Human pluripotent stem cells (hPSCs) and their derivatives represent the only research tool to study human development. As such, these cells allow us to study the progression of diseases at the cellular level in a dish, probe how specific genetic defects contribute to the myriad of developmental and birth defects, and generate the “raw material” for the development of cell-based therapies of presently incurable diseases, such as cancer, cardiovascular disease, and neurodegenerative disorders. However, our understanding of the basic mechanisms underlying stem cell biology is incomplete, and the processes by which individual cells organize each other to give rise to the complexity of multi-cellular life remain mysterious.

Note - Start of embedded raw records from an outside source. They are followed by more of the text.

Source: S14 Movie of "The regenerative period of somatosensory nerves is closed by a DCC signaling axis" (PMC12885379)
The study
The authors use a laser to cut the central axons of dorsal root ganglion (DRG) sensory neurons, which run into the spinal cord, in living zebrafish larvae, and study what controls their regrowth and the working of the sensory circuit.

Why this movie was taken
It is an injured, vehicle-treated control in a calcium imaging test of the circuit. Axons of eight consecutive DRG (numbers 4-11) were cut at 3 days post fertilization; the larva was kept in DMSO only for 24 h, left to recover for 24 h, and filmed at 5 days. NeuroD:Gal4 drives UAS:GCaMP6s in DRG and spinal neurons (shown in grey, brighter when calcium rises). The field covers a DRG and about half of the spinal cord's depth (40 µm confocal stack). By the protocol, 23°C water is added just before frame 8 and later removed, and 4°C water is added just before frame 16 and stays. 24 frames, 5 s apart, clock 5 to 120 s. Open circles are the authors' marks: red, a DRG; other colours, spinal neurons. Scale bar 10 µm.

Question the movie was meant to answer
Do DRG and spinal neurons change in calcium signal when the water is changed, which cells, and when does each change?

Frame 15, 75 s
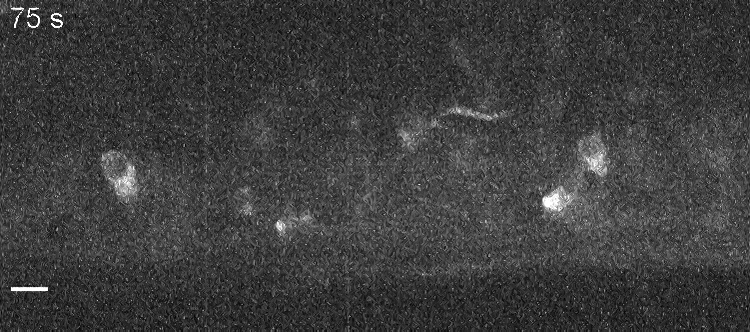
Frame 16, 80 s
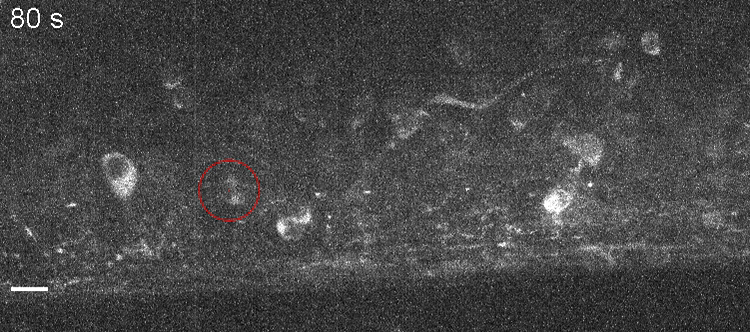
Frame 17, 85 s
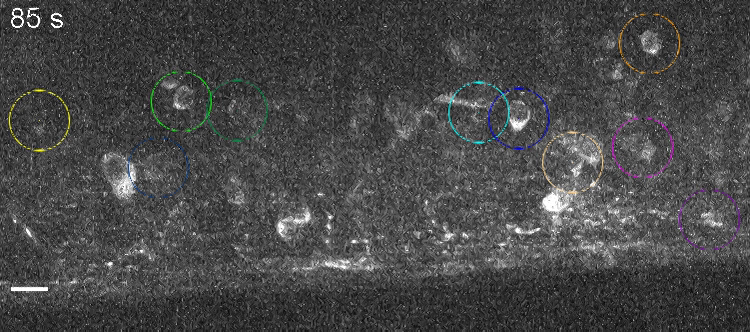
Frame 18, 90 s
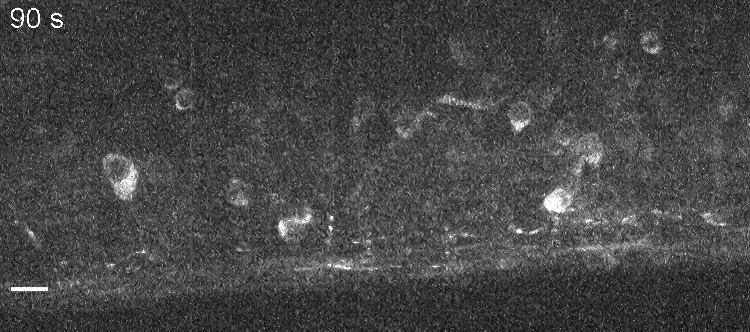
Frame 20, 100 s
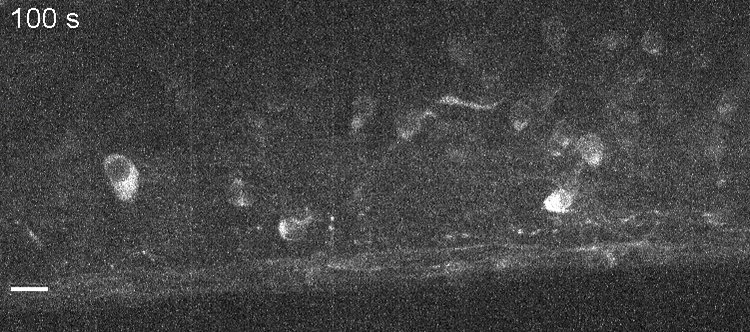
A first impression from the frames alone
Cold lights up beaded ventral fibres while most spinal somata and the marked DRG are still near baseline. Seen: dozens of puncta and short segments appear across the ventral cord at 80 s. At that time only a few somata show faint caps and the marked DRG barely exceeds its earlier level. Fibres and somata then peak together at 85 s, and the puncta fade in place while the cold stays. Established: DRG central axons enter the dorsal cord, so a predominantly ventral first signal is not the pattern expected from the DRG central projection alone. Inference: much of the first cold drive in this injured larva may travel in descending, local or other non-DRG axons that bypass the cut. Small processes also show calcium rises faster than somata, so the lead could be biophysical rather than anatomical.

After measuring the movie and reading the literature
Cold lights ventral cord fibres; lead is unproven
When cold water reaches this one injured zebrafish larva, beaded fibres in the lower spinal cord light up while the marked sensory ganglion changes little, but 5-second image stacks cannot show that fibres fire before cells or by which route the signal came.

Two things the idea needs cannot be tested here: the firing order within 5 s, and what the fibres are. Each frame is a projection of a 40 um stack taken every 5 s, with the DRG near one face and cold water added just before frame 16.

The beads are real. In this one injured fish, 0-9 spots per frame before the shift at 75 s become 99 at 80 s, 68 of them within about 22 um of the ventral tract, and they fade in place. The DRG rises little: its raw rise equals that of nearby cord, and its locally subtracted z runs from -1.2 to 3.3 with the outline chosen. It is weak, not proved silent.

Does the fibre signal lead? By region, moderately: with one shared offset, ventral cord has reached a median 71% of its 85 s rise by 80 s, against 37% for 13 somata, 9 of which lie below every ventral band. By individual spot, no: equal selection gives 66% ventral and 54% dorsal, and spots chosen at 85 s give only 29%. One dorsal fibre also lights at 80 s alone, though a focus shift in the frame before calls for caution. Several somata are partial caps at 80 s and full rings at 85 s, as expected if a rising response was sampled midway.

In three of three other movies cord spots also jump at 80 s, but with bright DRG and somata in the same frame. In one, the uninjured fish, ventral puncta light repeatedly before cold, first before any water, along the same row, with no matching DRG rise. The other three fish, this one included, show no such pre-cold row. So in one fish ventral puncta can be active without cold, injury or visible DRG activity. That makes network activity, motor or descending, the leading explanation for the puncta; it is inferred, and it does not show a route around the cut.

The paper measures somata and reports the delayed ones: 71.9% synchronous in injured DMSO fish against 97.8% uninjured, seven fish each (Fig 7). I found no fibre description in the passages read. The nearest opened work, from the same laboratory, already shows cold activating spinal cells and the effect of eight avulsions, using pErk staining (PMC6996490). What is left is a live view of ventral fibres in single fish. Fast single-plane imaging with descending, Rohon-Beard and DRG axons labelled apart, in cut and uncut fish, would decide.

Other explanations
1. Non-DRG axons (descending, local, Rohon-Beard) carry the first cold drive around the cut: about 15%. For: small, outline-dependent DRG rise; S13 puncta without a DRG rise, 1 fish; Rohon-Beard cells and DRG outside 4-11 were not targeted (protocol). Against: no labels, no order below 5 s, a dorsal fibre lit in the same frame, the S13 event is not cold-evoked, no such lead in 3 of 3 other movies.
2. Compartment kinetics, thin processes reporting calcium before their own somata: about 20%. For: ventral region ratio 0.71 against soma 0.37. Against: somata already bright at frame 16 in S13, S15, S16. Not separable here.
3. Scan order, focus shift and selection give the whole lead: about 10%. For: checks. Against: an unselected region lead remains, though scan order could still produce it.
4. DRG central terminals, spared, regrown, or from a DRG outside the field: about 4%. Against: ventral position and small rise of the visible DRG.
5. Motion or debris: about 1%; puncta hold position and decay smoothly.

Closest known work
Nearest opened: PMC6996490 (passages): same laboratory, 4 C activates DRG and spinal neurons during shivering, same eight-DRG avulsion, pErk-positive spinal cells counted. Left as new: only a live, subcellular view of ventral fibres in that response, in one fish per condition.
PMC12885379 (source, opened, passages): same movie; delayed somata, no fibres.
PMC9207214 (opened, passages): same NeuroD:Gal4;UAS:GCaMP6s; 96% of DRG neurons active in 4 C and 6.6% in 23 C, 3 dpf, 2 s intervals; DRG only.
PMC10545542 (not opened; abstract opening): V2a reticulospinal neurons in swimming, a possible source of such axons, other stimulus.
PMC6664352 (not opened; abstract opening): review of soma, axon and dendrite calcium signals.

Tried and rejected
Motion or noise as source of puncta: rejected. Per-spot proof of a lead: rejected, it reverses with the frame used to pick spots. First band-to-soma comparison used different backgrounds; redone with one shared offset, the soma median rose from 0.30 to 0.37 and the lead shrank but stayed. A flat statement that the DRG is silent: withdrawn, z depends on outline. A claim about the authors' z-score: withdrawn; raw z over all 24 frames is 1.5 at frame 16 in this 8-bit export with my outline, which cannot be compared with their 16-bit ROIs. Purely ventral onset: weakened by 1 dorsal fibre; a first mis-traced attempt missed it. General lead: small-spot against large-object 16/17 ratios are 0.77 v 1.19 (S13, very bright, unsuitable), 2.49 v 1.51 (S15), 1.64 v 1.60 (S16), no consistent order. Searches in checks were unproductive.

At the heart of embryonic development, and hence stem cell biology, lies an intricate process of cell communication. Individual cells produce and release signals, known as growth factors, that instruct neighboring cells to assume specific behaviors and properties. Wnt proteins represent a major class of growth factors with potent effects on stem cells and developmental processes. We have examined the role of these Wnt proteins in hPSCs and their derivatives, including neural stem cells, a cell type that can generate many of the cells found in the central nervous system. The goal of this research project was to gain a better understanding of these WNT growth factors so that we can apply them to affect stem cell behavior. Identifying the mechanisms by which Wnt proteins act has allowed us to contribute valuable tools and protocols for the manipulation of hPSC and neural stem cells into mature cell types suitable for cell replacement therapies and disease modeling.

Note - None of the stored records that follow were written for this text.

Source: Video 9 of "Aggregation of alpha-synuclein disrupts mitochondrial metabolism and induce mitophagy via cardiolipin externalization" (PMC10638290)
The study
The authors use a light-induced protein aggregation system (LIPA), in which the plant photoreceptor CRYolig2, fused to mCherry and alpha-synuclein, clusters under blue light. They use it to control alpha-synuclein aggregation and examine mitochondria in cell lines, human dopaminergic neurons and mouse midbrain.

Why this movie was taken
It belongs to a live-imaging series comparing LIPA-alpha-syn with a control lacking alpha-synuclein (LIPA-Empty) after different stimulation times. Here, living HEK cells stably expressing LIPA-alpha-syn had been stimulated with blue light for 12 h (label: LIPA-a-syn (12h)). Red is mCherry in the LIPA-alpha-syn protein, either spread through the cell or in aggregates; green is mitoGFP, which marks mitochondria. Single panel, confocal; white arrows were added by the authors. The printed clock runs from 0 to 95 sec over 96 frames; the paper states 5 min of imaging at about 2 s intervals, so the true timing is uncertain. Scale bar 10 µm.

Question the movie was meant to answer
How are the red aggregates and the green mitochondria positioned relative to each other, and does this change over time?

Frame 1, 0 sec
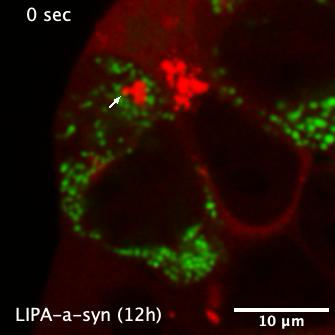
These HEK cells carry alpha-synuclein fused to mCherry and CRYolig2, which oligomerises under blue light, so illumination turns a mostly soluble protein into aggregates on demand. Healthy mitochondria are usually mobile tubules that fuse, divide and travel along microtubules; alpha-synuclein is known to bind lipid membranes, including mitochondrial ones. The movie asks whether aggregates already formed stay beside mitochondria, engage them briefly or ignore them.

After 12 h of stimulation, mCherry-alpha-synuclein is condensed into a compact inclusion about 2.5 µm across and a larger, lobed one about 5 µm across, which looks like smaller clusters joined together. They sit in different cells: a sharp border separates the compact inclusion's cell from a neighbour with about twice as much diffuse mCherry, which holds the larger inclusion and shows almost no mitoGFP. The larger inclusion's lack of visible neighbours therefore says nothing about its mitochondria, which are probably unlabelled. Diffuse mCherry persists around the dark nuclei, so conversion is incomplete. Mitochondria border the compact inclusion on several sides, and at the arrow a knob of it abuts mitoGFP signal. Many others in the same cell lie well away, packed beside the nucleus, so association is local. Most appear as dots or short rods, which may mean fragmentation, but one optical section also cuts tubules into dots. A single plane cannot separate true contact from crowding; shared movement over time would be stronger evidence.

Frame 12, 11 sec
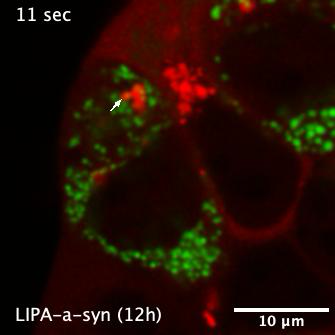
The smaller alpha-synuclein inclusion keeps its mitochondrial neighbours over these seconds, while the mitochondria themselves shift around it. It retains its body-and-knob shape, as expected of a large cross-linked assembly that is too bulky to diffuse far. MitoGFP overlaps the knob at the arrow within a few seconds, then also the upper part of the body by 9 to 11 s. A mitochondrion may be sliding over or pressing into the aggregate, perhaps held by alpha-synuclein's membrane affinity. However, the body's mCherry also dims and the section seems to drift, which could simply unmask a mitochondrion above or below it.

Mitochondria on the nuclear side of the inclusion rearrange into more separate dots, whereas those on its opposite flanks largely remain. The larger inclusion now resolves into smaller grains, supporting the idea of joined clusters; a focus change explains this better than break-up. An aggregate with overlapping mitoGFP enters at the field's edge, probably through the same drift, so the pairing is not unique to the arrowed site.

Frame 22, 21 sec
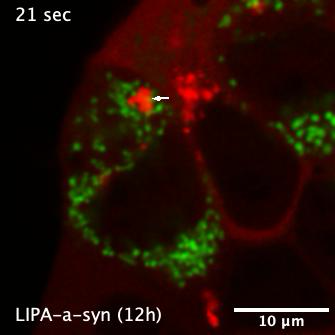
The smaller alpha-synuclein inclusion keeps its mitochondrial collar, but the site of closest contact changes. MitoGFP overlap leaves the knob and upper body, where mCherry looks solid again, and from about 16 s appears along the opposite flank, now arrowed. On the knob side, mitochondria gather into a denser, partly continuous cuff. Individual contacts therefore seem to last seconds while the group persists, as expected if many weak membrane interactions, or simple crowding, hold mitochondria there. A slightly different optical plane could also switch which overlap is visible, since mitochondria beside the distant nucleus change pattern too.

The inclusion shifts by about 0.8 µm, and the larger inclusion in the neighbouring cell shifts by a similar amount in the same direction, as does the border between the two cells, by somewhat less. The far rim of the neighbour's nucleus barely moves. Both cells are probably deforming or sliding together here, so shared displacement is weak evidence for tethering.

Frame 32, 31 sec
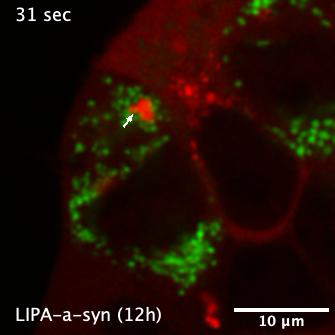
The smaller alpha-synuclein inclusion remains encircled by mitochondria, but its close contacts turn over again. The overlap on its far flank fades, a streak of mitoGFP briefly touches its lower side at about 26 s, and from 27 s the arrow marks mitochondria in the notch beside the knob. These abut rather than clearly overlap a now mostly bright mCherry body, consistent with apposition more than engulfment.

The knob vanishes at about 26 s and returns by 31 s, so my earlier description of a constant shape was too firm. Tilting or a shift in focus explains this better than disassembly and rapid regrowth. The larger inclusion also fades into scattered grains, probably leaving the focal plane. The smaller inclusion has now moved about 2 µm since the start, and its collar, the mCherry patch at the nuclear margin and the border with the neighbouring cell have moved about 1.7 µm the same way, again suggesting bulk movement of this part of the cell. Near the nucleus, mitochondrial dots give way to an elongated row, possibly a tubule, which weakens the case for widespread fragmentation.

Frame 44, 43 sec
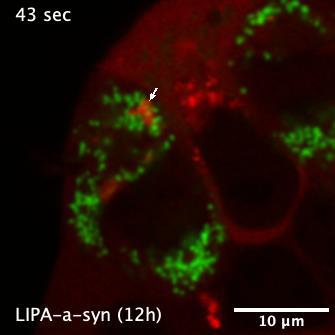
The smaller alpha-synuclein inclusion and its mitochondria now look interlocked. Its compact mCherry body thins into a branched, Y-like profile from about 37 s, its bright area falling from roughly 4 to 1 µm² by 43 s, and mitoGFP appears between the branches and along its upper edge, now arrowed. By 41 to 43 s mitochondria fill the notch below the knob and overlap much of the body. This weakens my earlier preference for apposition over engulfment: mitochondria may be lodged in clefts of a lobed aggregate, probably helped by membrane binding. Electron microscopy of such inclusions in HEK cells at 12 h found mitochondria both ringing them and, misshapen, inside them [PMC8936469].

Disassembly within seconds is unlikely, and another aggregate at the field's lower edge stays bright, arguing against general bleaching. Distant mitochondrial clusters change pattern too, so the section may simply have reached the inclusion's irregular margin, where signals above and below blend.

An elongated mCherry patch at the nuclear margin keeps mitochondria beside it throughout, a second lasting pairing. The mitochondrial row along the nucleus is continuous for about 5 µm at 37 s, ending in a curved tip. It then looks more beaded but still holds stretches of 3 to 4 µm at 41 to 43 s, so tubules persist here and some breaks may only be parts leaving the plane.

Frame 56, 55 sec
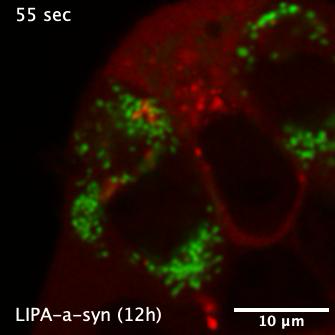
The smaller alpha-synuclein inclusion ends this interval embedded in mitochondria on nearly every side. At 47 s its mCherry body is compact, with mitoGFP overlapping the arrowed upper end and little along the flank facing the mCherry-rich cytoplasm. From 49 s the body thins, and by 53 to 55 s mitochondria line that flank too and sit between mCherry branches. This branched profile resembles the one at 37 s, so a lasting lobed aggregate sampled at different depths is likelier than repeated break-up and reassembly. Mitochondria lodged among its lobes would fit, perhaps held by membrane affinity, although blending of signals within the optical section could still mimic this.

The mCherry patch at the nuclear margin also keeps its mitochondria, while the row beyond it blurs, probably leaving focus. Equally dense mitochondria at the opposite nuclear margin have little aggregated mCherry among them in this plane, so perinuclear crowding alone can produce tight clusters and close neighbours.

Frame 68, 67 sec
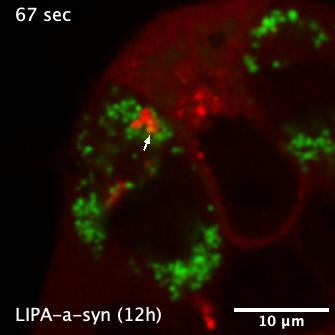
The smaller alpha-synuclein inclusion returns to a solid, three-lobed profile by 57 s and holds it to 67 s, supporting a lasting lobed aggregate over repeated disassembly. Its area and brightness regain what they were in the first half-minute. Mitochondria sit in the notch between its two lower lobes and cuff most of its border. A thin layer of them still separates it from the mCherry-rich neighbouring cell until about 66 s, dimmer than at 55 s. From about 61 s mitoGFP overlaps the tip of one lower lobe, and this contact, arrowed from 63 s, persists for several seconds. A mitochondrion may be held there by membrane affinity, or be trapped by crowding; axial blending remains possible.

The elongated mCherry patch at the nuclear margin keeps mitoGFP dots at its upper end as both shift slightly, so this pairing now spans much of the movie. A fainter patch between it and the inclusion peaks at 57 to 59 s, then shrinks to dim specks beside mitoGFP, more likely leaving the plane than dissolving.

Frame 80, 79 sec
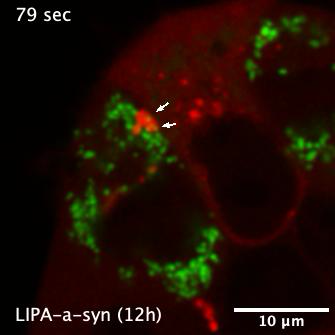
The smaller alpha-synuclein inclusion loses mitochondria from one whole side. The layer that separated it from the mCherry-rich neighbouring cell thins at about 69 s and is gone by 72 s, so the inclusion now faces its own cell's border directly while the collar stays complete on its other sides. Mitochondria may have moved round it, or the inclusion may be pressed toward the border as this part of the cell shifts; a change of plane could contribute. Faint overlap on the bared flank, arrowed from 71 s, weakens at 73 s and is seen again at 77 to 79 s. Without a mitochondrion outside that flank, this may be one lodged between lobes or signal from just above or below. MitoGFP overlap at the lower lobe tip lasts to about 69 s, fades by 73 s and recurs by 77 s. The mCherry body stays solid and lobed throughout, and mitochondria extend from its lower side toward the nucleus as a denser band, so crowding there could sustain the pairing without tethering.

The faint mCherry patch between inclusion and nucleus brightens again from 69 s, with mitoGFP still overlapping it, supporting loss of focus earlier over dissolution. The elongated patch dims but keeps mitochondria at its upper end. At the field's lower edge, a beaded aggregate now nearly reaches a perinuclear mitochondrial cluster, but it probably lies in the next cell, so this closeness need not be contact.

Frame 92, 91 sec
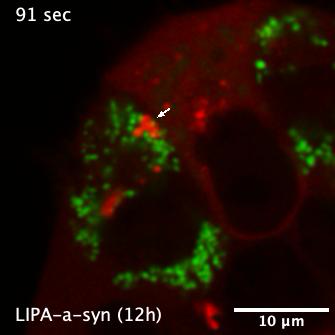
The smaller alpha-synuclein inclusion keeps its three-lobed body, and its collar stays open toward the neighbouring cell, while close contacts again change. MitoGFP overlap at the lower arrowed lobe is strongest at about 84 to 88 s and then weakens without disappearing, and faint signal on the upper flank persists to 91 s. From about 83 s a mitochondrion on the opposite side also overlaps the top of the upper lobe, so a new contact forms as another fades. The mitochondrial band toward the nucleus remains against the lower lobes, so the neighbourhood again outlasts single contacts, whether through weak membrane binding or crowding.

The elongated patch at the nuclear margin brightens strongly from about 85 s and by 91 s exceeds its earlier peaks. Blue light used to excite GFP could drive CRYolig2 clustering there, but the nearby inclusion does not brighten with it, so the patch coming fully into focus is likelier. MitoGFP lies along it from 83 to 87 s, then mainly at its upper end. The small patch nearer the inclusion loses most of its overlap, although the mitochondrial band still ends beside it. The lower-edge aggregate and the perinuclear mitochondrial cluster separate again, giving no evidence of attachment.

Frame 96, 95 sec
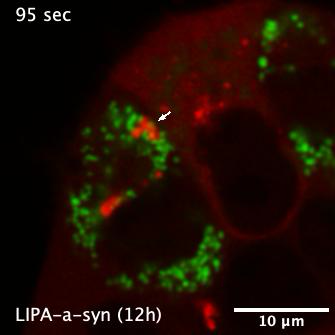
The alpha-synuclein aggregates end the movie with mitochondria still beside them, while the details of contact keep changing. The smaller inclusion remains lobed, with mitochondria on every side except the one facing the neighbouring cell, and mitoGFP again overlaps its middle by 94 to 95 s. The mitochondrial band below it narrows into a column that meets the small mCherry patch at the nuclear margin by 94 s. Along the elongated patch, now at its brightest, mitoGFP lines the upper, nucleus-facing side and one dot stays at its tip, a contact steadier than those on the inclusion.

Across the movie, aggregates keep a mitochondrial neighbourhood while most individual contacts turn over. The inclusion has moved about 4 µm and its collar about 3.6 µm the same way, but the border with the neighbouring cell has moved about 3 µm too, so most of this shared motion belongs to the cell and does not show tethering. Weak, multiple membrane interactions could explain the pairing, as could crowding in the cytoplasm beside the nucleus. Mitochondria at the opposite nuclear margin also form dense clusters without aggregates, so separating these explanations needs the LIPA-Empty control and motion measured relative to the cell.

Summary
Blue light clusters CRYolig2, driving alpha-synuclein from a soluble pool into aggregates. By 12 h one cell contains a compact inclusion and patches at its nuclear margin, and a neighbour a larger grainy one, with diffuse mCherry remaining. The printed clock advances one unit per frame, whereas other movies in the series print 2.5 s per frame, so it probably understates durations.

Mitochondria stay beside the compact inclusion throughout, but their contacts turn over. They abut its knob at 0 s, overlap its opposite flank at 21 s and appear lodged between thin branches at 55 s. Between 66 and 72 s they vanish from the side facing the neighbouring cell and do not return, while the other sides stay lined to 95 s. The profile shrinks from about 4 µm² to below 1 µm² at 50 to 54 s and recovers by 57 s, suggesting one lobed aggregate sampled at different depths. Disassembly is unlikely, since most cells still held such inclusions 48 h after the light was switched off [PMC8936469]. An elongated patch at the nuclear margin keeps mitochondria at its tip and is brightest late. Weak membrane binding or crowding could both maintain these neighbourhoods.

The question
The movie answers partly. In the labelled cell, aggregates lie next to mitochondria and partly overlap them. Proximity lasts the whole movie, while exact contact sites change over several frames. Electron microscopy supports real closeness: such inclusions are ringed by mitochondria and contain misshapen ones [PMC8936469]. The larger inclusion is no counterexample, because its cell shows almost no mitoGFP. Many mitochondria lie away from visible aggregates. Because focus and position drift, single-plane overlap cannot establish binding, engulfment or true contact lifetimes. Alpha-synuclein is not proven to be the cause: the 12 h LIPA-Empty movie shows no comparable inclusion among mitochondria, but at 24 h a small LIPA-Empty inclusion also sits within dense mitochondria and partly overlaps them. These are single fields.

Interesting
1. The inclusion moves about 4 µm, its collar 3.6 µm and the nearby cell border 3 µm, while the far rim of the neighbour's nucleus and the lower-edge aggregate move about 0.4 µm. Such a gradient fits local cell deformation or tilting better than stage drift, and means shared motion does not show tethering. Volumetric imaging with nuclear and membrane markers, then subtraction of local cell motion, would test this.

2. Neighbouring cells differ sharply: the one with about twice the diffuse mCherry lacks mitoGFP. Different expression is likeliest. Its diffuse mCherry falls by nearly half after 21 s while that in the inclusion's cell hardly changes. General bleaching does not explain this; a changing plane is more likely, recruitment into aggregates possible. An independent mitochondrial stain and whole-cell volumes would separate these.

3. Mitochondria look mostly punctate even far from aggregates. This could mean cell-wide fragmentation, or tubules cut by the section. Dots and short rods also appear in the unstimulated and LIPA-Empty movies, and a 5 µm row appears here beside the nucleus, so my confidence in fragmentation is low. Three-dimensional morphology in matched cells, with and without DRP1 inhibition, would test it.

With a rise in life expectancy to over 80 years an increased number of people are suffering from age-related diseases, such as cancer and neurodegenerative disorders. Current medical treatments do not cure such diseases. Recent advances in the study of hPSCs have provided the opportunity to develop novel cell replacement therapies for the treatment of many such diseases. Development of novel cell-based therapies will also overcome the inadequacy of conventional drug-based treatments. A major challenge in the study and use hPSCs is to develop robust methods for the directed differentiation of hPSC into functionally mature cell types suitable for therapeutic applications. Our research has been aimed at gaining a better understanding of how to manipulate hPSCs and neural stem cells. The research has led to fundamental insights into hPSC biology and produced protocols and reagents of critical importance in regenerative medicine. In addition, this research has broad benefits to sceintists with a wide spectrum of interests. The research has provided not only the foundation for the scientific advances in regenerative medicine to improve health, but also technology advancement and financial profit for the people of California.